Рет қаралды 446,828
Ben Fatmagül Hasırcı.
Beni hepiniz tanıyorsunuz. Beni tanımasanız bile yaşadığımız bu ülkede her gün Fatmagüllerin başına
neler geldiğini gazetelerden ya da televizyondan öğreniyorsunuz.
Şiddete, tacize, tecavüze ses çıkaramayan kadınların hikâyelerini her gördüğünüzde birkaç saat
üzülüp sonra hayatınıza devam ediyorsunuz.
Takım elbisesi indirimi alanlara çanak tutuyorsunuz. Bu davalara her ses çıkarmadığınız gün, ses
çıkarmadığı için rızası var sayılan kadınları, çocukları, hayvanları sessiz çığlıklarında boğuyorsunuz.
Ben Fatmagül… İşte onlardan biriyim.
Bana beş kişi saldırdığında 16 yaşındaydım. Arkamda duracak ne annem ne de babam vardı. Hatta
arkamda duracak bir Kanun bile yoktu.
O zamanlar TCK’nın 439. maddesine göre tecavüz eden kişiyle evlendiğimde dava düşüyordu. İşte
bundan yola çıkan Sevgili Vedat Türkali 1970’lerde, “Umutsuz Şafaklar” adıyla bir senaryo yazmıştı.
Süreyya Duru da 1986 yılında “Fatmagül’ün Suçu Ne?” olarak hikâyemi beyazperdeye uyarladı. Beni
bu filmden Hülya Avşar canlandırdı. Daha sonra bu senaryo 2011 yılında, Sebahat Altıparmakoğlu
tarafından öykü kitabı olarak yayımlandı.

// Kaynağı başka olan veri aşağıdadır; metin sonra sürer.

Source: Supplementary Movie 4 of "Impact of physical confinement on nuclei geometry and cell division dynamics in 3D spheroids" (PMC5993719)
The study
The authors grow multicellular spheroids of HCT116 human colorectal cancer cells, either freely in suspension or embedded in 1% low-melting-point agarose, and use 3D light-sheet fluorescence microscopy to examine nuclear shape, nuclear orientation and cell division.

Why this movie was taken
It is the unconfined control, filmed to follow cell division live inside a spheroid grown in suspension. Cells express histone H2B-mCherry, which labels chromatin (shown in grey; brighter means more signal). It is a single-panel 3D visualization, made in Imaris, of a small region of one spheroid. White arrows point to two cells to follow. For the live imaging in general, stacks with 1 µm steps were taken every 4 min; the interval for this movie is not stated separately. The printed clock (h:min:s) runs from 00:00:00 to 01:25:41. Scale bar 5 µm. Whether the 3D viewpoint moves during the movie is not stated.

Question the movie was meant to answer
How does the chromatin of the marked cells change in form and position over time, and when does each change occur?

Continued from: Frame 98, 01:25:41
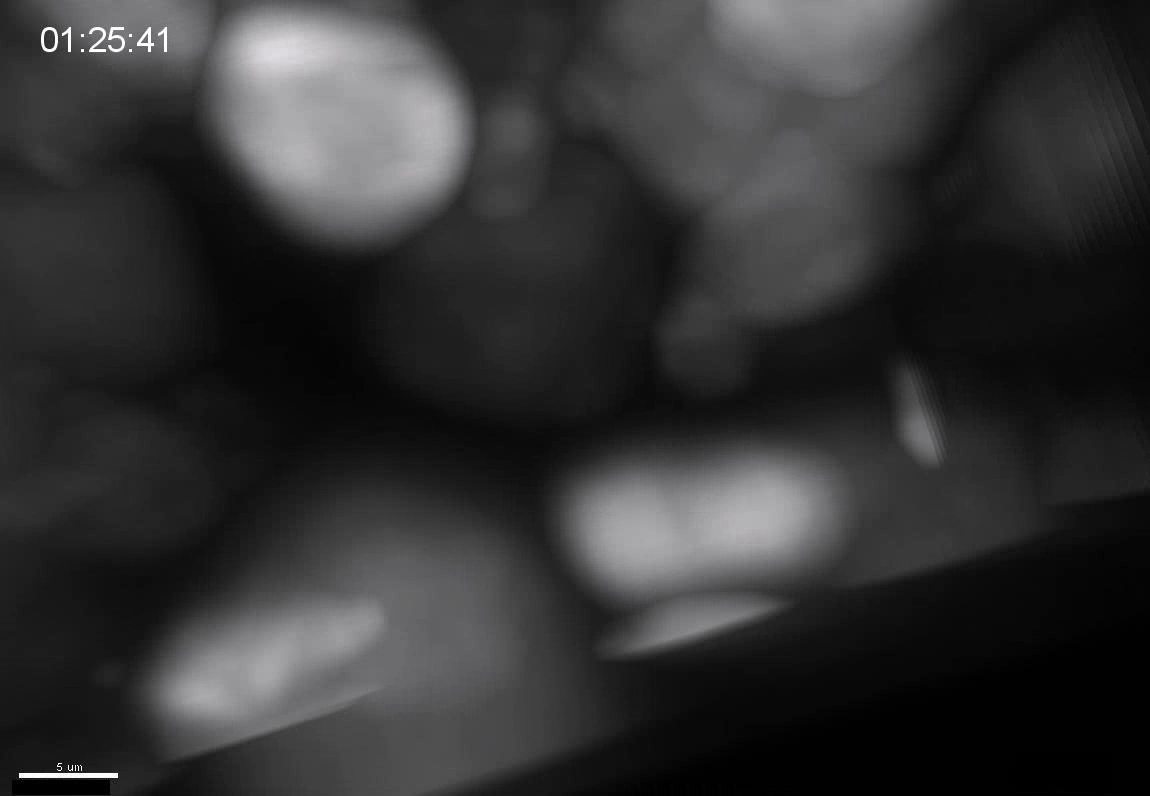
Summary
H2B-mCherry shows each marked HCT116 cell packing its DNA into chromosomes, aligning them, separating the sisters and rebuilding two nuclei. The unlabelled spindle presumably moves the chromosomes, and cohesin cleavage presumably releases the sisters. The lower cell begins in prophase, with likely envelope breakdown by 2:39. Its chromosomes spread as a rosette by 10:36, draw into a band by 18:33-22:05 and form a plate by 34:27. Two sets are suggested at 37:59 and clearly separated at 42:24. They dim from 50:21 and broaden into smooth nuclei by 58:18.

The upper cell keeps a rounded nucleus until about 25 min, then notches at 26:30 and is in prometaphase by 30:02. Its chromosomes form rings and bands of changing shape. A split is possible at 1:06:15 and clear at 1:09:47, and telophase signs appear at 1:17:44. No neighbouring nucleus visibly divides; one overlapping the large nucleus shows coarse bands late on, either striping or early condensation. Changes come in steps of about 4 min, so fast events are unresolved.

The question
The movie answers this partly: clearly for the order of chromatin changes and approximate timing, less so for position. In the lower cell, clumped chromatin (00:00) becomes a rosette (10:36), a plate (34:27), two sets 12-13 µm apart (42:24) and smooth nuclei (58:18). In the upper cell, an intact nucleus becomes clumped (30:02), a ring (37:59-50:21), a band (1:01:50), two sets 9 µm apart (1:09:47) and telophase masses (1:17:44-1:22:09). Metaphase onset in the upper cell is uncertain because its plate probably tilts. Field drift and possible viewpoint changes blur absolute movement, and clipping at 1:25:41 hides its final spacing.

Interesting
First, both cells took about 40 min from likely envelope breakdown to clearly separate sisters, 40-42 min in the lower and 40-43 min in the upper, despite different chromosome arrangements on the way. In the study's agarose-confined division movie, one cell took roughly 80-90 min. Confinement could delay anaphase, but single cells are weak evidence. Imaging tubulin, kinetochores and Mad2 every 30 s in many cells of both kinds would test it.

Second, the unconfined upper cell held an open ring with a clearing up to 5 µm wide (45:56), though the study's example of confined metaphase is an open ring and its unconfined one a filled plate. In HeLa cells, an equatorial ring precedes firm attachment to both poles (PMC5832872), so a ring may mark stage rather than confinement. Confidence is moderate; kinetochore labels and 3D views timed from envelope breakdown would separate these.

Third, the lower cell's daughter nuclei approached each other, from about 14 µm (50:21) to 10 µm (1:09:47), while two unmarked neighbours kept their spacing of about 9 µm. Post-mitotic respreading or neighbour pressure could recentre nuclei. Confidence is moderate, since rotation of the pair into depth could mimic it; 3D tracking with membrane labels and myosin or microtubule inhibition after cytokinesis would help.

Ancak burada ben; pısırık, sinik, her denilene evet diyen; tecavüzcünle evleneceksin deyince ses
çıkaramayan, sanki bugün yaşadığımız ataerkil toplumun bir devamı gibiydim.

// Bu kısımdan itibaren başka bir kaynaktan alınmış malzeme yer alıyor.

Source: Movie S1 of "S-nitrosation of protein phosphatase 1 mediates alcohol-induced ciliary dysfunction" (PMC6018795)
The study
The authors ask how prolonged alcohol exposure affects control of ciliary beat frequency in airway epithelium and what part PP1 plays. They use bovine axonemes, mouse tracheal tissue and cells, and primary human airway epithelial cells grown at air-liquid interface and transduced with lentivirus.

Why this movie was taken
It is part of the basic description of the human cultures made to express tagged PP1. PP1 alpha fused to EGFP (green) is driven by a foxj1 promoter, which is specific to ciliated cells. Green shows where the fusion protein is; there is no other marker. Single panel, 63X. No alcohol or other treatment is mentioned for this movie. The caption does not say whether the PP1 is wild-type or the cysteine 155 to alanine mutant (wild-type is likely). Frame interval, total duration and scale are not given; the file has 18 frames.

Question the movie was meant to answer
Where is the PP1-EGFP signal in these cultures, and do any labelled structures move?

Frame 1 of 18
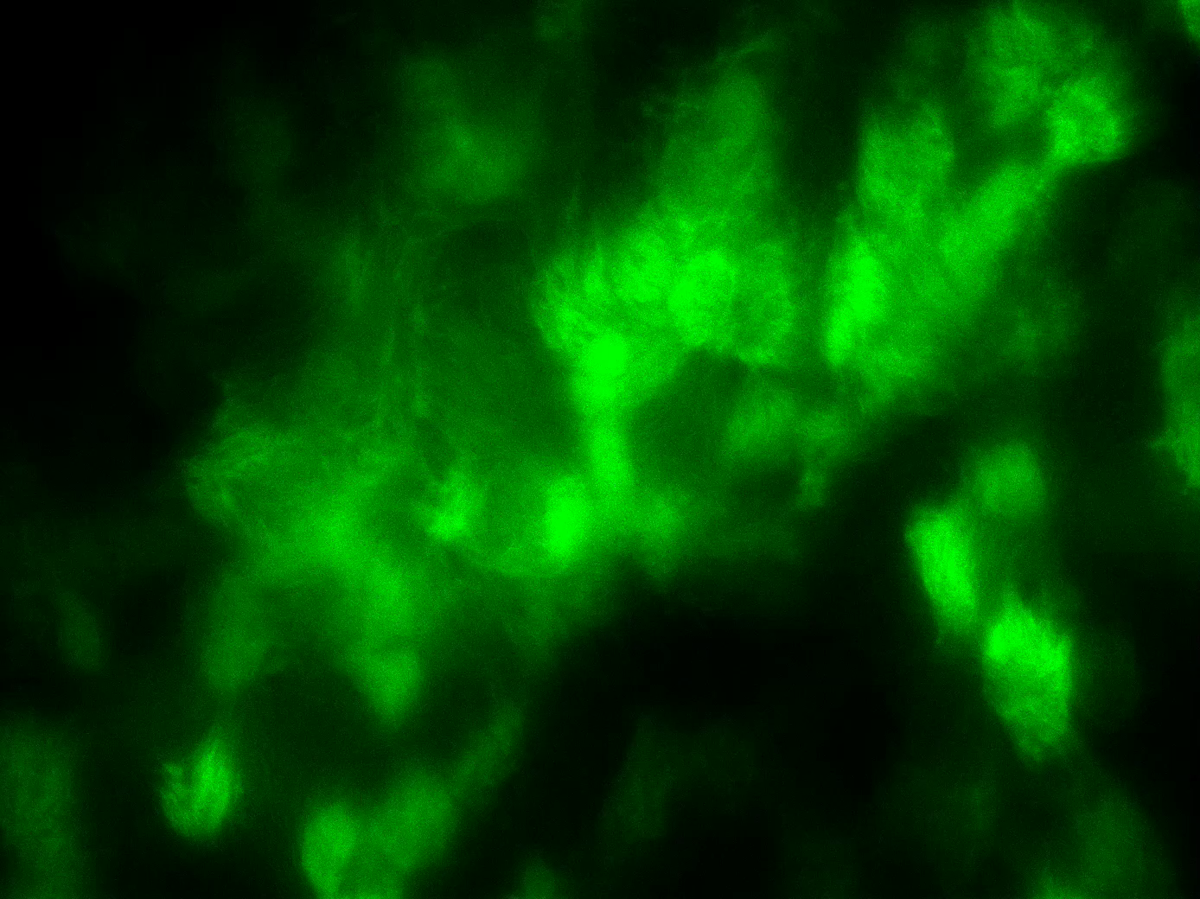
Ciliated cells in this human airway epithelium are making PP1 alpha-EGFP, because the lentiviral transgene runs from the foxj1 promoter, which is active in cells that build motile cilia. Each such cell normally carries a couple of hundred cilia on its apical surface, and dynein motors slide the axonemal microtubules to bend them and move mucus. In other work, kinases such as PKA speed the beat by phosphorylating axonemal proteins, and PP1 can reverse phosphorylation of this kind, so a phosphatase held in the cilium would sit beside its targets. The movie asks whether the fusion protein gets there and whether the structures carrying it move.

At this moment the fusion protein fills many cell-sized patches and also marks fine, hair-like strands that fringe several of them and form brush-like tufts, most likely cilia. The more uniform signal is probably cytoplasmic PP1, though out-of-focus light from stacked cells and cilia blurs that boundary. Expression is uneven: bright cells lie near faint ones and unlabelled areas, as expected if cells took up different amounts of virus and some are non-ciliated. One frame cannot show beating, and without an axonemal marker the ciliary identity rests on shape.

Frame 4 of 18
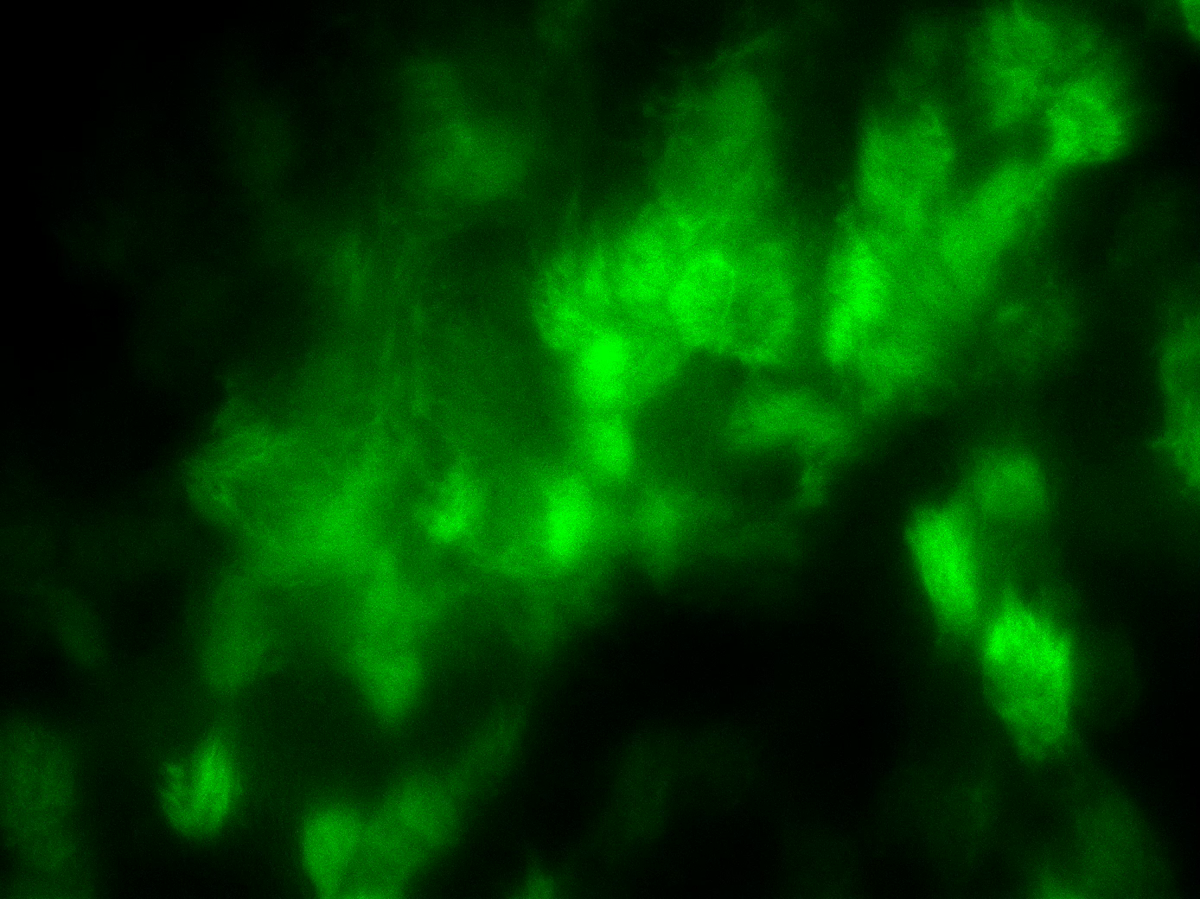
A few of the PP1-EGFP structures are moving back and forth, as expected if dynein-driven bending is swinging cilia that carry the fusion protein. Beside the unlabelled gap in the main cell cluster, a patch that was split in two fuses into one band, splits again, then re-forms the band. The bright strip across the gap lengthens and shortens in step, while neighbouring cells stay put, so this is not stage drift. A return every second frame fits a repeating stroke, but with unknown frame spacing it gives no beat frequency: several beats could pass between frames. Labelled tufts or debris rocked passively by neighbouring cilia could look similar.

Most brush-like tufts, including the bright pair apart from the cluster, barely change. Their cilia may be still, or sampled at a similar phase or blurred by the exposure. The slight dimming across the field is probably EGFP bleaching rather than loss of PP1.

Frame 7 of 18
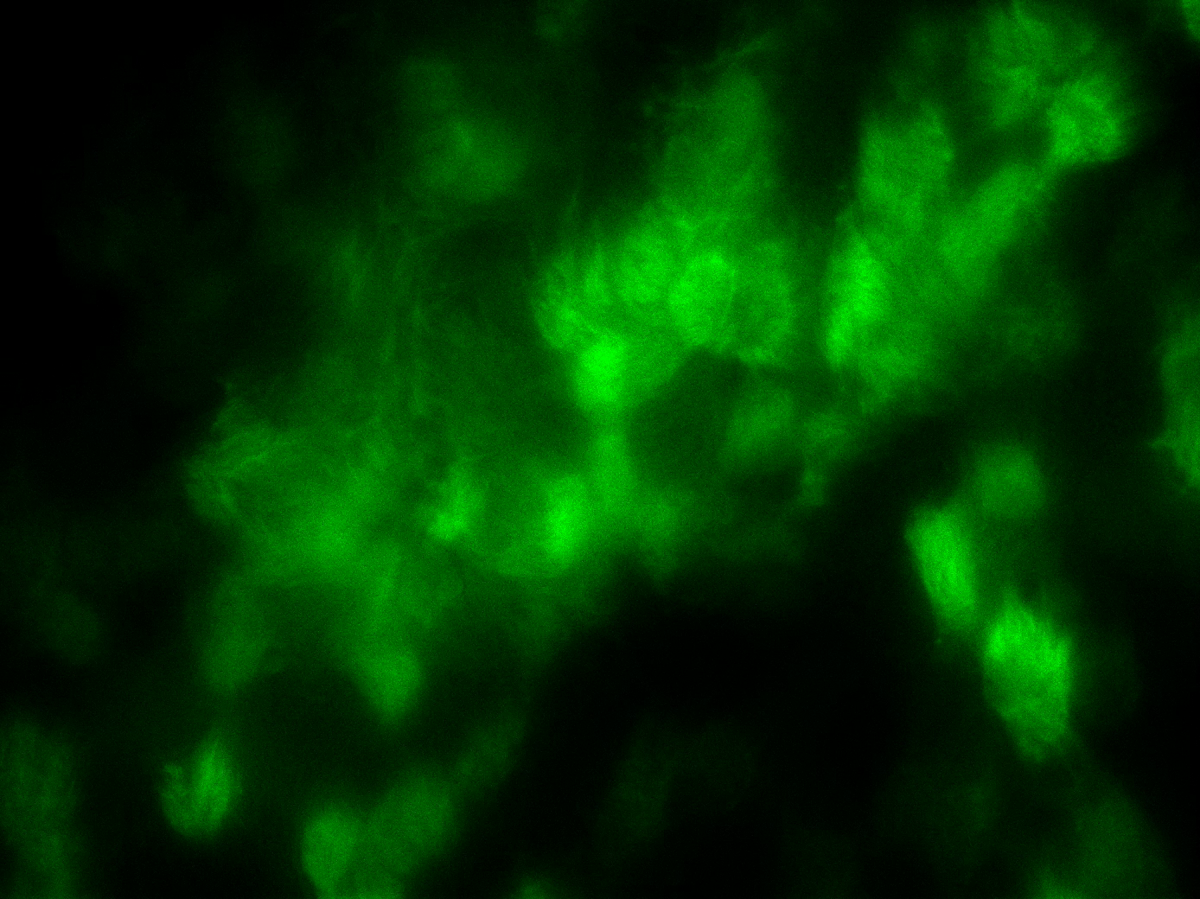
The same PP1-EGFP structures keep switching between two positions, so this is a sustained rhythm, as expected of cilia bent repeatedly by dynein. Beside the unlabelled gap, the labelled band splits, re-forms and splits again, each time in nearly the same shape. The strip across the gap lengthens whenever the band splits. In a faint tuft at the cluster's far edge, toward the isolated pair, a small bright spot fades in those same frames.

Such regular returns argue against loose debris drifting by, though something tethered could still be rocked by neighbouring cilia. The shared timing could mean these structures are mechanically coupled or beat at similar rates, but sampling close to a multiple of half the beat period would also freeze the stroke into two poses. Blurred patches in the half of the cluster beyond the strip move too, on a different rhythm: one stays dim for two frames and then brightens. That makes a single push on the whole cluster unlikely. A focus shift between alternate frames is also less likely, because the neighbouring tufts stay equally sharp.

The crisp tufts still show no clear stroke. The field dims a little further while the label's distribution holds, which again fits bleaching.

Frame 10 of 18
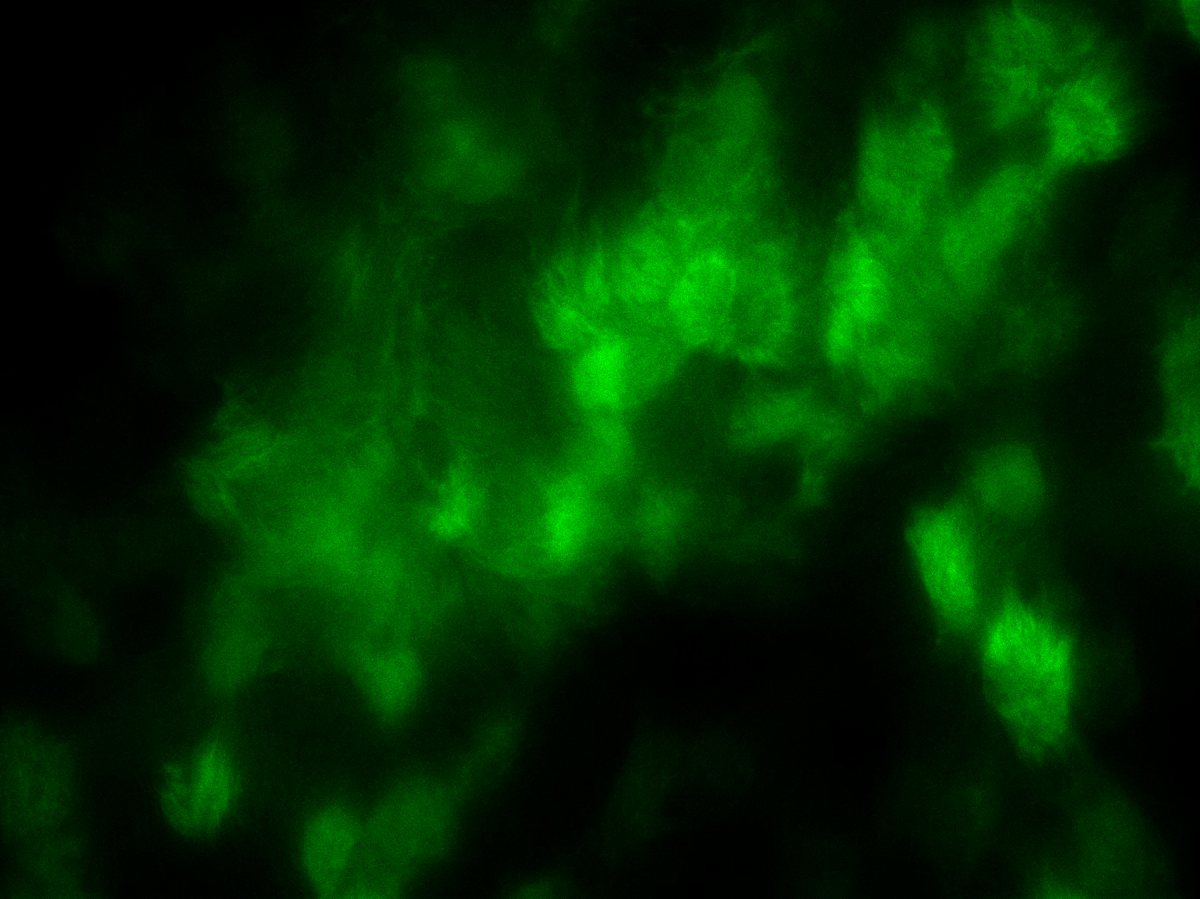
The band and strip keep their two-frame rhythm, so whatever bends them is still cycling steadily, as active dynein in beating cilia would. Next to the unlabelled gap, the PP1-EGFP band forms, splits and forms again. The faint tuft at the cluster's far edge is falling out of step. Its bright spot, which used to shine when the band was formed, is weak the first time the band forms and missing the second. The tuft therefore probably beats at a slightly different rate, which weakens the idea that all these structures are mechanically coupled.

The strip over the gap again shortens when the band forms, but its latest short pose is more slanted and less pinched off from the bright body above than the one two frames earlier. The repeat is close but not exact, perhaps because this beat is also starting to slip against the camera timing.

In the half of the cluster beyond the strip, the blurred patch that dimmed for two frames earlier does so again, a slower apparent rhythm of about four frames.

Seeing distinct poses suggests the exposure does not average over a whole stroke. Tufts whose strands stay crisp are therefore probably not sweeping widely, unless they too are caught at one phase. Why they would be still is unclear; the tagged PP1 cannot be blamed, since moving structures carry it too.

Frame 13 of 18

Celladıma âşık olmak zorunda bırakıldım. Ne dedilerse yaptım. Başıma gelen felaketin acısını bile
yaşayamadım. Belki o zamanın toplumunu çizmek istemişlerdi; ama genç bir kadın olarak beni silik bir
tip olarak resmetmişlerdi…
Oysa 2010 yılında Beren Saat’in oynadığı Fatmagül beni daha iyi canlandırdı. Yönetmen Hilal Saral ve
senaristler bir nevi beni daha iyi yansıttılar.
Adımı değiştirdiler. Fatmagül Ketenci yaptılar. Böylece benden başka bir Fatmagül yarattılar.
Benim acılarımı, mücadelemi, hırsımız, öfkemi gösterdiler. Bir kadının başına gelen bu tecavüz
olayının peşini bırakmadılar. Suçluların nasıl cezalandırıldığını gösterdiler.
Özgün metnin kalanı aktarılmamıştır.